Identifying and documenting osseous trauma from shark attacks by post mortem CT examination and autopsy

Although the white shark (also known as the great white shark) (Carcharodon carcharias) (which may reach lengths of 3.5 to 5.5 m) has a fearsome reputation, Australian data show that tiger shark (Galeocerdo cuvier) attacks are more likely to result in death. Specifically, while 38% of tiger shark and 32% of bull shark (Carcharhinus leucas) bites are fatal, only 25% of those due to white shark bites have resulted in death [11, 16]. Identification of the exact species after an attack may, however, sometimes be contentious [17] although both tooth morphology and calculated jaw shape may be useful [18]. Genetic investigations may also be used now to identify traces of shark DNA in the bite wounds of victims [19].

Injuries from shark attacks arise from a variety of mechanisms involving both blunt and sharp force trauma. Crushing and amputations occur due to the massive compressive forces from biting which in some species may reach up to 3300 kg/cm2 [20]. Penetrating and sharp force injuries result from a saw-like motion of the shark mouth with its rows of extremely sharp teeth [21] and a rolling or shaking movement of the head [22]. Problems in the evaluation of cases include failure to recover bodies, the damaging effects of putrefaction and post mortem animal feeding, and differentiating lethal wounds from those due to post mortem shark predation [14, 22,23,24]. In cases where a body has been literally torn apart by several sharks the only tissues available for examination may be aerated lung which has floated to the surface and subsequently been washed up along the shore [15].

Shark attacks vary from unproved to provoked, the latter where a shark may react to being approached in the water [4]. Unprovoked attacks may be so-called ‘bump and bite’ or ‘hit and run’ [25] possibly related to territorial instincts [13]. In the case of ‘bump and bite’ attacks a shark may knock into a victim before attacking which may leave characteristic abrasions from the rough scales (denticles) of the shark’s skin, unless there has been protection from a wet suit [13]. ‘Hit and run’ attacks are the most common, accounting for 80% of episodes and occurring usually in shallow water. This may be due to a swimmer being mistaken for a seal. In a ‘sneak’ attack a shark may attack unexpectedly without warning [25].

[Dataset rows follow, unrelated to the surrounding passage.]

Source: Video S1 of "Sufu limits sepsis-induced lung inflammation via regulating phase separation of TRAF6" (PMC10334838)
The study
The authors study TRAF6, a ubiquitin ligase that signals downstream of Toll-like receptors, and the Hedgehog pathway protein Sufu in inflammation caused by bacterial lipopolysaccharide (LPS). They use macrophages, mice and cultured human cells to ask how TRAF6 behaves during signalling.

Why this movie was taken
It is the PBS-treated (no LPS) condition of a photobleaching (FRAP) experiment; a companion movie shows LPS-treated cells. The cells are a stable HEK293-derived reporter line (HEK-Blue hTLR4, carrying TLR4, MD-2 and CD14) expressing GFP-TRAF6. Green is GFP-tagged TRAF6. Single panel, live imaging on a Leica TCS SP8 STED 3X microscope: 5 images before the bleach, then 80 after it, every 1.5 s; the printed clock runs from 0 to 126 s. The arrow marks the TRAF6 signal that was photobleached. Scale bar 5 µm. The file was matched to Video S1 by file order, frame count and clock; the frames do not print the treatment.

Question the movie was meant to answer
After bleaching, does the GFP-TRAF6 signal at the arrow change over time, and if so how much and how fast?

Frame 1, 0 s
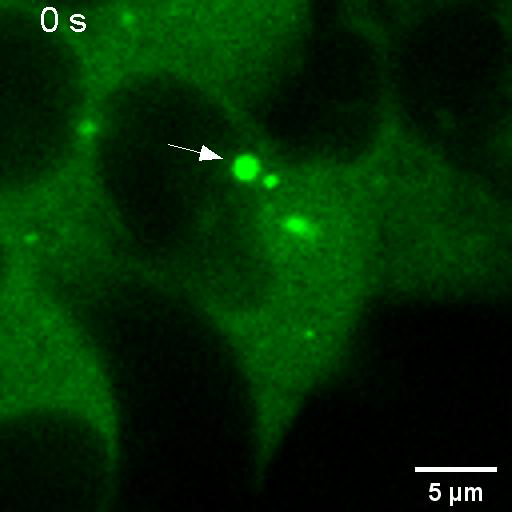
These HEK293-derived cells hold TRAF6 in two pools before any bleaching: a dilute one spread through the cytoplasm and a concentrated one in compact bodies. GFP-TRAF6 is diffuse across the cytoplasm and much weaker in the large oval areas that are probably nuclei. The body at the arrow is round and sits at the edge of one of these areas beside a smaller body; an elongated one and several fainter spots lie elsewhere. Its core is saturated, so its starting level is underestimated, and its apparent width of about 1.6 µm is probably exaggerated; its unsaturated edges would also fit a brighter body about 1 µm wide.

From other work, TRAF6 forms trimers through its C-terminal half and dimers through its RING end, and this mismatch is proposed to build honeycomb-like lattices (PMC12776124). TLR4 normally recruits it through MyD88 and IRAKs, and it then makes K63-linked ubiquitin chains that activate TAK1 and NF-κB signalling. Here no LPS was given, so these bodies exist without added ligand; expression of the tagged protein may favour them. Roundness fits a liquid-like condensate, but a solid aggregate, a vesicle-associated cluster or a p62 body, which can recruit TRAF6 in other cells (PMC5340530), could look similar.

Bleaching will destroy the GFP signal without removing the protein. Any lasting return of signal should then come mainly from unbleached TRAF6 entering from the cytoplasm or, if bleaching is partial, mixing within the body.

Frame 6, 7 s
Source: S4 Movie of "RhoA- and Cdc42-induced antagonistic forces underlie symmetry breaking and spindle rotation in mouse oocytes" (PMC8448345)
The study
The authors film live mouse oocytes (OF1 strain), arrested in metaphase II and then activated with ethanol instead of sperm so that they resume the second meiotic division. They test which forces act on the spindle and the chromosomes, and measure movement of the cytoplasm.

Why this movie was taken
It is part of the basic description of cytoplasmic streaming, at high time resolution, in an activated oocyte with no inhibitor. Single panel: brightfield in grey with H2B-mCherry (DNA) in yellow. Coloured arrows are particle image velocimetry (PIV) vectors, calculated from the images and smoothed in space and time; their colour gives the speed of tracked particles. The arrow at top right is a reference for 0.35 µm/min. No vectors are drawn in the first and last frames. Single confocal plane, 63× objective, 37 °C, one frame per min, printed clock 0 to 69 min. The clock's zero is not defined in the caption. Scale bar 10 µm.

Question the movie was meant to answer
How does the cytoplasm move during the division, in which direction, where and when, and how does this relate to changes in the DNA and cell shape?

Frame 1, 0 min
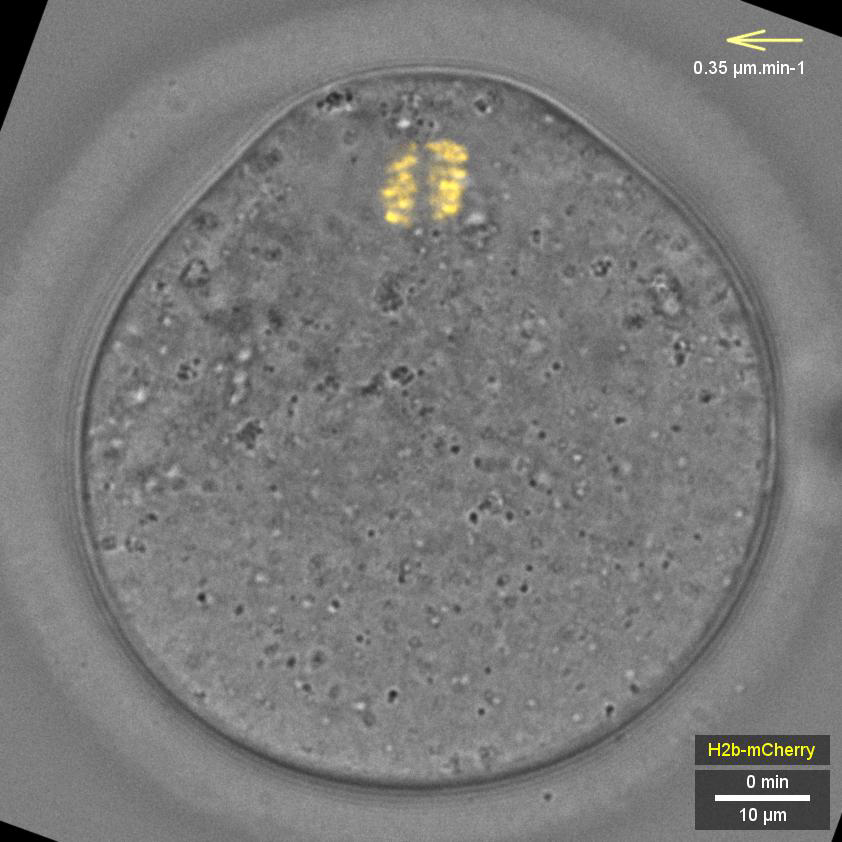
The mouse egg, about 70 µm across, has left metaphase II arrest and is in early anaphase II. H2B-mCherry marks two parallel chromatid sets, their centres only about 5 µm apart, so cohesion has been lost and separation has begun. The sets lie side by side at similar depths under the nearby cortex, so the unlabelled spindle still lies roughly parallel to the surface. Neither set is yet clearly destined for the polar body.

In such eggs, chromatin-generated Ran-GTP is known to organise an overlying cortical cap of Arp2/3-nucleated actin, flanked by myosin II. Actin flow along this cortex can drive cytoplasm toward the spindle through the interior and back along the sides, helping hold the spindle at the cortex. Ethanol triggers a calcium rise that, through APC/C, destroys securin and cyclin B. Normally the spindle then rotates, sending one set into a small polar body while the egg keeps the other.

The cell already tapers toward the chromatids, with flattened flanks, perhaps reflecting uneven cortical tension; actin and myosin are not labelled. Granules throughout the cytoplasm serve as flow tracers. With no vectors here, streaming cannot yet be judged; the movie will test how its direction and speed change as the chromatids and cortex move.

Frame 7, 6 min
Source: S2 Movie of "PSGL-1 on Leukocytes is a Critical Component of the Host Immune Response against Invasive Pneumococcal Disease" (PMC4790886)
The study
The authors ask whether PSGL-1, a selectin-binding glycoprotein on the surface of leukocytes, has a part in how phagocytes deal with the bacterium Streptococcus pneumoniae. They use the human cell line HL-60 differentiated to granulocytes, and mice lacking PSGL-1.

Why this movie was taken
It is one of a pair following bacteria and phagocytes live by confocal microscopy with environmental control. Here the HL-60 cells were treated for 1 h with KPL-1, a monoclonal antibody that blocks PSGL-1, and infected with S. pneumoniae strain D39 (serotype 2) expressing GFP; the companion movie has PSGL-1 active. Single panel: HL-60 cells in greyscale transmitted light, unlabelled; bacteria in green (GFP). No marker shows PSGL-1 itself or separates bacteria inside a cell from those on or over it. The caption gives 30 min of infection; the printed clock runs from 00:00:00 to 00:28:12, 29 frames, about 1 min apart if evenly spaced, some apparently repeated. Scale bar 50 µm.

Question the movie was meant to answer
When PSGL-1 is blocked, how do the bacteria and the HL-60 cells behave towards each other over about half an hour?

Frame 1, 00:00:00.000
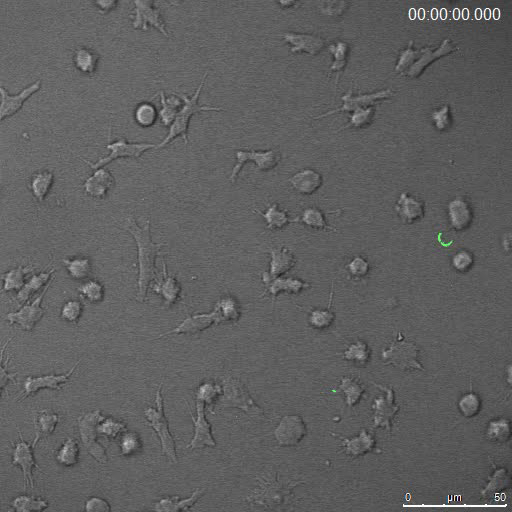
The system is a meeting between a phagocyte and an encapsulated bacterium. HL-60 cells differentiated to granulocytes stand in for neutrophils, which crawl by actin-driven protrusion, touch a bacterium, bind it through surface receptors and wrap membrane around it. Pneumococcus resists this: in other work, the D39 capsule limits complement deposition and receptor access. PSGL-1 is best known for tethering leukocytes to selectins and for signalling toward integrin activation. Here KPL-1 blocks it, to test whether it also helps these cells capture or ingest bacteria.

At the start, most HL-60 cells are attached and look viable. Some are spread or elongated with long thin processes, others are rounded with a ruffled or spiky edge, so blocking PSGL-1 has not prevented adhesion to this surface. The mixture probably reflects uneven differentiation and activation.

Bacteria are scarce. GFP marks one curved chain, roughly 10 µm along its arc and so probably several cocci still joined after division, lying in the gap between two compact cells a few micrometres away. A much smaller group, perhaps one or two cocci, sits just off the edge of a ruffled cell. Neither is clearly in contact with a phagocyte, so both appear to be extracellular. A single frame cannot show whether any cell is approaching them.

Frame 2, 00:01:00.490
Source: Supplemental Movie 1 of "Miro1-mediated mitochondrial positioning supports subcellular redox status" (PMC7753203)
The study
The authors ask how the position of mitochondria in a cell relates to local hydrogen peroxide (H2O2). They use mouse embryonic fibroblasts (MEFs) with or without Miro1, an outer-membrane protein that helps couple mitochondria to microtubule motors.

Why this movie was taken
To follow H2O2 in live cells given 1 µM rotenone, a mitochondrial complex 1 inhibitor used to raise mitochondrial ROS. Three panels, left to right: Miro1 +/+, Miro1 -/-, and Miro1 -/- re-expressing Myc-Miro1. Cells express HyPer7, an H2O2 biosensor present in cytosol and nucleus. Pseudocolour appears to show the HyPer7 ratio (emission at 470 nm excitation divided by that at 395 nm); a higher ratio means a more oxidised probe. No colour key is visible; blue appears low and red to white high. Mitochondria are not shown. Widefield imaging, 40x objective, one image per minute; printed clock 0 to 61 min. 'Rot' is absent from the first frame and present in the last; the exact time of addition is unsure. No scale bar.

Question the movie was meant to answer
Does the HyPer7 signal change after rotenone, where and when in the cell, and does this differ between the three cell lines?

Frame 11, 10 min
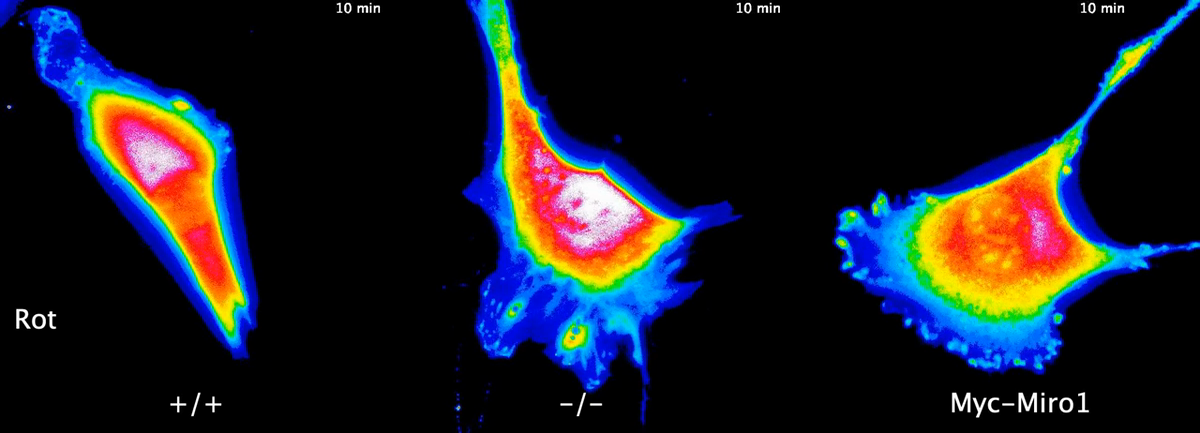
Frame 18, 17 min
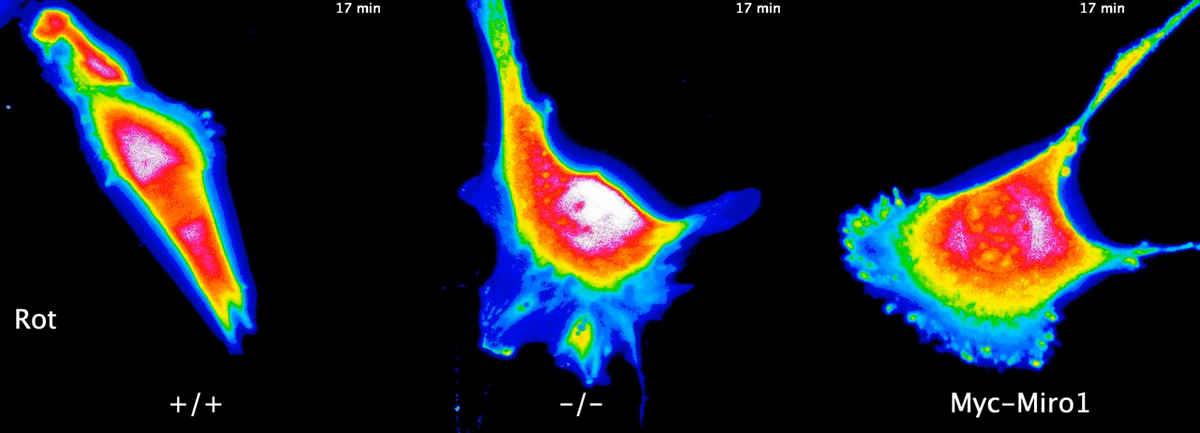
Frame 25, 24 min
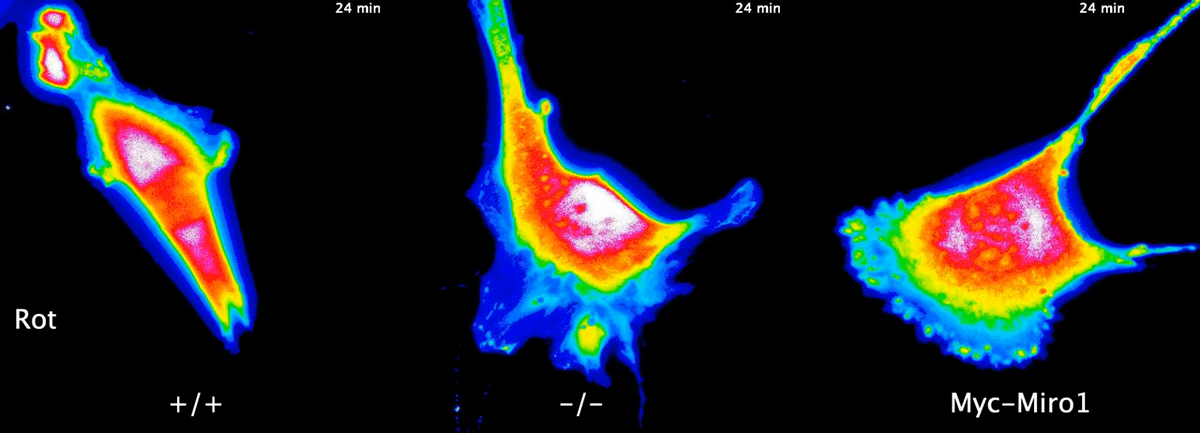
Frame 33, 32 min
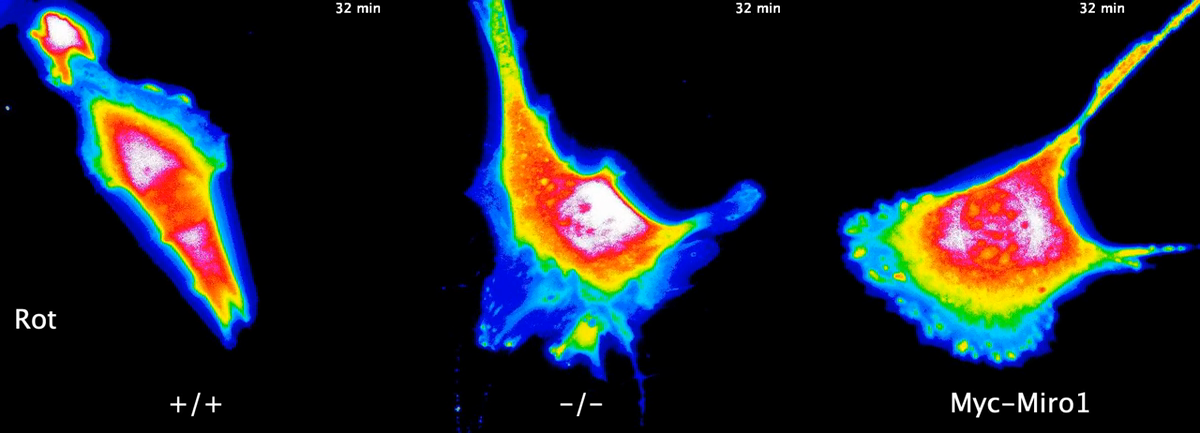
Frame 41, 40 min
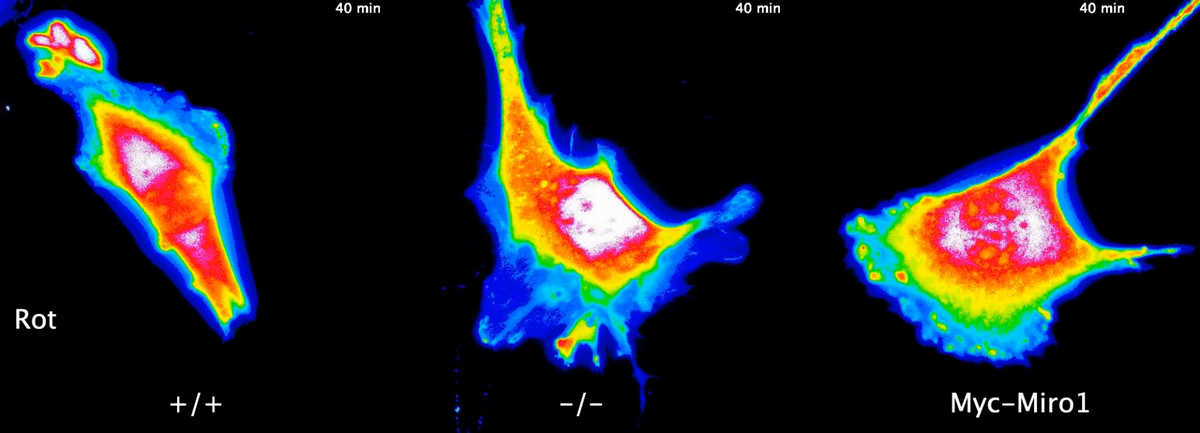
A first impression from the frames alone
A single compact high-signal spot appears in the cytoplasm, strengthens over several minutes and vanishes. Seen: a small round spot, stronger than the cytoplasm around it, is faint at about 19-20 min, clear from 22 to 32 min, weak at 33 min and gone at 34 min. It stays almost fixed and lies inside the cell body, unlike the many margin spots. The notes do not mention it. Established: a probe-free vesicle would look weaker than its surroundings, so a simple vacuole does not fit. Inference: it could be a local H2O2 source, such as a stressed mitochondrion or a signalling endosome. It could also be a dorsal microvillus or small ruffle seen end-on, or an object lying on the cell. Its gradual rise and quick loss, without any change nearby, make it the best candidate here for a discrete event.

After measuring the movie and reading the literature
A brief bright dot inside one cell
In one of three filmed cells, one dot roughly 2 µm wide slowly brightened for about 11 minutes and faded within about 4, and without the separate colour channels it cannot be told whether it is extra probe (more likely) or a local burst of hydrogen peroxide.

One dot, in one of three cells, is real. In smooth cytoplasm of the Myc-Miro1 cell, between the nucleus and the lower right margin, a compact spot becomes measurable at about 18-19 min, brightens steadily, peaks at 30-31 min and is back to baseline by 35 min. At peak it stands about 30% above its starting level on an approximate linear colour scale while its flanks barely change. It is about 2 µm wide if the figure's scale bar applies, and widens as it brightens. Drift and frame splices do not explain it. Of 20 interior detections across the three cells, it is the only compact bright dot on smooth cytoplasm, although its amplitude is not exceptional against fluctuations elsewhere. It also appears, without an arrow, in the 30-minute panel of Fig. 2A, from the same recording.

Its cause is untested. The separate 470 and 395 nm images, a z-stack, organelle labels and an H2O2-insensitive probe are all missing, so I answer 'cannot tell'. I lean, at about 60%, towards extra probe in that column of the cell: a small bump or ruffle on top, or a clump of probe. The displayed values in this cell collapse when focus is lost, vesicle-like dots look low, and the ratio image in Fig. S3 resembles the single-channel images. From general knowledge, oxidised soluble HyPer7 should spread out of a 2 µm spot long before 15 minutes pass.

Some evidence goes against that reading. Blur alone does not reproduce the focus loss: the summed signal falls about six-fold, and blur must be combined with a constant subtraction or scaling to fit. So the display is sensitive to focus or background, but I have not shown that it is plain intensity. The display also brightens with glucose oxidase in Fig. S1, so it does respond to H2O2, and the dot has no visible track to the ruffling margin. I give a true local H2O2 source about 15%, and a particle on or in the cell about 15%.

The other movie cannot test it. The paper discusses spikes at peripheral ruffles and protrusions; I found no mention of an interior dot. The nearest opened work shows H2O2 release from single mitochondria with targeted probes and ratio artefacts from thickness and background. Only this dot's time course is new. The test is simple: inspect both raw channels at this position in frames 20-36. Both rising means extra probe; opposite changes mean oxidation.

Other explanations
1. Local H2O2 source (mitochondrion, endosome, NADPH oxidase patch), about 15%. For: display responds to H2O2; rotenone oxidises PRX3 in Myc-Miro1 cells (Fig. 3); single-mitochondrion H2O2 release is published. Against: soluble-probe diffusion (inference); 1 event in 1 of 3 cells; no halo in the flanks; no mitochondrial label.
2. Debris or autofluorescent particle on or in the cell, about 15%. For: compact, nearly fixed, vanishes. Against: gradual growth in place.
3. Object moving into focus, about 7%. Against: width grows as it brightens; no matching focus change in the cell at f19-36.
4. Compression, noise, splice or drift, about 3%. Against: smooth over about 15 frames, body drift under 0.3 px, no frame jump; also present in Fig. 2A, though that figure is from the same recording and is not an independent event.
5. Simple probe-free vacuole: not supported, since vesicle-like dots look low here.

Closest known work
Nearest opened: PMC7753203 (source; text passages and figures): the same dot is visible in Fig. 2A, undiscussed; peripheral spikes are described. What is left as new is only the time course of this one dot. PMC10533892 (opened, passages): optogenetic ROS in single mitochondria with targeted HyPer7, and release into cytosol and neighbours about 1 µm away. Same: organelle-scale event. Different: targeted probe, imposed source, identified mitochondria. PMC8418531 (opened, passages): ratio artefacts from thickness, background subtraction and out-of-focus widefield light. Same: background and thickness distort ratios. Different: FRET, mainly cell edges. Abstract openings only: PMC8148214 (mitochondria-to-cytosol H2O2 gradient, fission yeast), PMC8042924 (Rac1 dorsal ruffles).

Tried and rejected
The moving DoG peak search locked onto the body edge outside f28-34, so fixed-position measures were used. Fixed-pixel excursion map: the dot ranks third in its cell (5.60; the top two, 6.65 and 5.79, peak at f12-13 just after refocus), with larger excursions in the +/+ (5.98) and -/- (7.56) cells; amplitude alone is not exceptional. Ruffle link: no continuous track in the kymograph. mmc2 spot search: dominated by overlay and edges. Pure-blur model of the focus loss: rejected, which weakens my own intensity argument. Six literature searches on HyPer spots, ruffles and rotenone found no match for an interior dot.

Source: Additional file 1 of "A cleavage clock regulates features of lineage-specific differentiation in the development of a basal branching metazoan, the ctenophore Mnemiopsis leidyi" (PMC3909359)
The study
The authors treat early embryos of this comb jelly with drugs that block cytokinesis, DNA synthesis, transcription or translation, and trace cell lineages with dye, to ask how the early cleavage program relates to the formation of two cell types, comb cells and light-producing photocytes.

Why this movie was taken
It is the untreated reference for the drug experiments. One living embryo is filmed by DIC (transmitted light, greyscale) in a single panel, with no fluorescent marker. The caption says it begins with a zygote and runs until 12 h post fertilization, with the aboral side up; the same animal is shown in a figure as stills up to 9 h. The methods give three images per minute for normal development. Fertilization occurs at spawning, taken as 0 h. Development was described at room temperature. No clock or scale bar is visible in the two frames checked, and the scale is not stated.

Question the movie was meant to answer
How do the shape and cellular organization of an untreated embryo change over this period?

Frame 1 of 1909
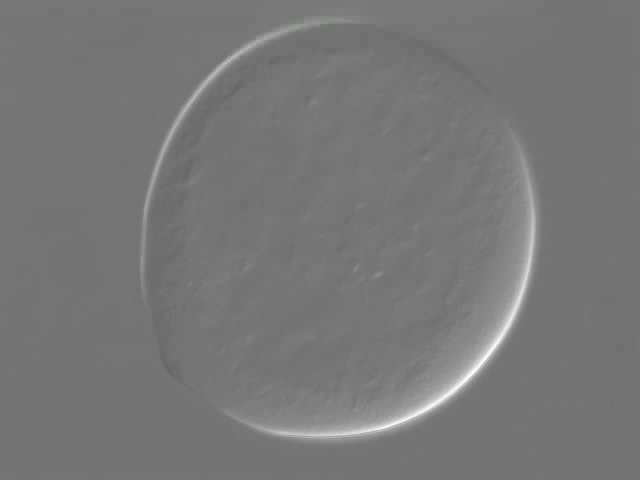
The system is a *Mnemiopsis* zygote, one large cell that will divide by a highly stereotyped program. In other work on ctenophore eggs, a thin, organelle-rich cortical ectoplasm surrounds a yolky endoplasm. The cleavage furrow starts at the future oral pole and cuts through to the opposite side. After three divisions, the embryo has eight macromeres of two kinds, E and M, which then bud small micromeres at the aboral pole. E-derived micromeres contribute comb cells, whose giant cilia form the swimming plates, whereas photocytes arise from the M lineage. The study asks how far these fates depend on the divisions themselves, DNA replication or new gene expression; this untreated embryo supplies the normal sequence and timing.

The zygote has not yet cleaved: its outline is continuous and slightly out of round, and no boundary between blastomeres crosses it. A smoother rim around a granular interior fits ectoplasm over yolk, although DIC edge shading could exaggerate the rim. The outline flattens and bends slightly on one side, which might be a local cortical deformation or an early furrow, but a single frame cannot decide. No nucleus or spindle can be identified, so the cell-cycle stage remains unknown.

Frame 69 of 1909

In the reported case, stripping of soft tissues from the right lower extremity below the groin was in keeping with the usual mode of attack with an approach from beneath [13]. It has been noted that 97% of victims have limb injuries [26]. The sharply incised edges of the wound without any abrasions and a triangular wound to the skin were typical of such events [13, 22]. Of interest, the triangular defect of the distal femur also paralleled this type of biting injury. The areas of shaving of the cortical bone demonstrated fine striations resulting from an oblique bite with dragging of the marginal serrations of the teeth of the shark. This enabled silicone castings to be made for permanent autopsy records. While serrations in bite marks may help to identify the species of shark involved, as in the current case, the type of serration is not unique to a particular animal and there are no predictable patterns in either their size or position; i.e. there can be no ‘teeth printing’ to identify a specific predator [16]. Although shark teeth are brittle and may chip or break off during an attack [22,23,24,25] no tooth fragments were identified in the reported case in bone or soft tissues, even with the application of a 3-dimensional volume rendering technique.

This case has demonstrated that high resolution post mortem CT scanning with 3-dimensional volume rendering visualisation in a case of fatal shark attack was able to clearly show the nature and number of the bony injuries. However, as the resolution was not high enough to demonstrate the fine parallel grooves from teeth serrations that were present at two sites, a formal pathological evaluation still complimented post mortem CT screening. While post mortem CT volume rendering technique did not identify fragments of teeth in the current cases it did provide a very useful technique to screen for such material particularly in residual traumatised soft tissues. Casting of bone lesions at autopsy may provide an additional record of a case.